* [Instructions to follow]
Please give back word for word the lines below, from the first one through the one with "Why this movie was taken".

(Excerpts from a dataset)
┌────────

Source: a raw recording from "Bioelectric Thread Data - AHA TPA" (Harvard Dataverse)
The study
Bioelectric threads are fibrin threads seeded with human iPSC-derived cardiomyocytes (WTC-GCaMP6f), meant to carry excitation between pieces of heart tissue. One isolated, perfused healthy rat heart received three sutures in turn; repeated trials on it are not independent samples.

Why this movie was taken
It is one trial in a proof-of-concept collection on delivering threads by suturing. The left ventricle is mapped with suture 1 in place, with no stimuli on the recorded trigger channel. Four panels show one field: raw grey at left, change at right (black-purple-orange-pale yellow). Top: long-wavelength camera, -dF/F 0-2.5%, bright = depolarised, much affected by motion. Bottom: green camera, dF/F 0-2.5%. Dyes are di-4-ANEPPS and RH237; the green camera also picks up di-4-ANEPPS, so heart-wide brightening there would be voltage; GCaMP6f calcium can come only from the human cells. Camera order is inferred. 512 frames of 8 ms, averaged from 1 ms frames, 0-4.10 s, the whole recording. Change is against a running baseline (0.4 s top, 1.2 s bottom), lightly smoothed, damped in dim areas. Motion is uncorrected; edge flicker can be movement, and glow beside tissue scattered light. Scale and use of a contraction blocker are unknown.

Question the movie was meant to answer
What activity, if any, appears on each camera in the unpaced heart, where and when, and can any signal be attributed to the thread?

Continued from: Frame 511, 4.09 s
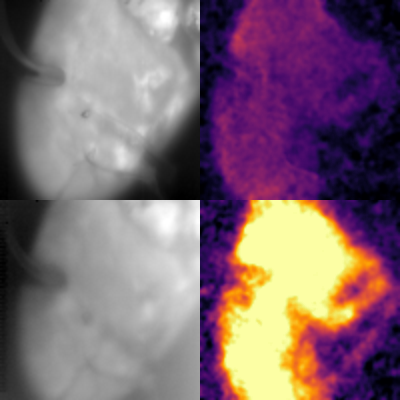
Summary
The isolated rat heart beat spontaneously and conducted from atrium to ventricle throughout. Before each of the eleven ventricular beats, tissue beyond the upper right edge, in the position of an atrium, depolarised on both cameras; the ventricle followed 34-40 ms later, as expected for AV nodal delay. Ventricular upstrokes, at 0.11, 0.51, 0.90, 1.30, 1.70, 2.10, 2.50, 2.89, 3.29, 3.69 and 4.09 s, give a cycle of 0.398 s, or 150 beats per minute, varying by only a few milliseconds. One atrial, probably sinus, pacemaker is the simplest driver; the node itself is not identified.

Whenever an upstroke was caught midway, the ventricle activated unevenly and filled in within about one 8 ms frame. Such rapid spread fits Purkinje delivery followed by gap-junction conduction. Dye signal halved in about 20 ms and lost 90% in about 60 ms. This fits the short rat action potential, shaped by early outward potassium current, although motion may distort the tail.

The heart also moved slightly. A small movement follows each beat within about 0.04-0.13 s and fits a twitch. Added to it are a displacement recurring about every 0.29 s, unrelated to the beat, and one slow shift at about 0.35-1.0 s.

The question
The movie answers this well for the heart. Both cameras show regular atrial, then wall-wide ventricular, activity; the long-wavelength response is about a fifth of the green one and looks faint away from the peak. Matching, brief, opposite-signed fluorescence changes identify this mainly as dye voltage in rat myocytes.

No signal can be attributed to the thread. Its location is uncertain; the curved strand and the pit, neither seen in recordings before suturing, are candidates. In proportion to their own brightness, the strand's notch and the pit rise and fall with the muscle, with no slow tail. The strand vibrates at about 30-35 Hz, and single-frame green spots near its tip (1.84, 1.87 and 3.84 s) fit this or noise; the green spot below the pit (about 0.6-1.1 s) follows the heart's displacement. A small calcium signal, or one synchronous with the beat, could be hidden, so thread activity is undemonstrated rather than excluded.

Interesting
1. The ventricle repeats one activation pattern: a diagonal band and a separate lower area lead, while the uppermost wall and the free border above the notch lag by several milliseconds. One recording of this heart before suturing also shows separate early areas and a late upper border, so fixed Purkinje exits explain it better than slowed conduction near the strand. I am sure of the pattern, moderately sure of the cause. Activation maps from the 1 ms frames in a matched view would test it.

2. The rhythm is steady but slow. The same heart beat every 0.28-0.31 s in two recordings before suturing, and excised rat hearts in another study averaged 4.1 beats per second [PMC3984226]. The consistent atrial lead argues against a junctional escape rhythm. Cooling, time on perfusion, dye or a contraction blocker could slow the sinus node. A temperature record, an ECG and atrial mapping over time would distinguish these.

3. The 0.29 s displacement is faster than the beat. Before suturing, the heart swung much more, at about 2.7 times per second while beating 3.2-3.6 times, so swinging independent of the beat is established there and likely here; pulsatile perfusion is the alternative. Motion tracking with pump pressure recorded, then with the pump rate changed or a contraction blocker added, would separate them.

└────────

* [Reply to the exercise]
Source: a raw recording from "Bioelectric Thread Data - AHA TPA" (Harvard Dataverse)
The study
Bioelectric threads are fibrin threads seeded with human iPSC-derived cardiomyocytes (WTC-GCaMP6f), meant to carry excitation between pieces of heart tissue. One isolated, perfused healthy rat heart received three sutures in turn; repeated trials on it are not independent samples.

Why this movie was taken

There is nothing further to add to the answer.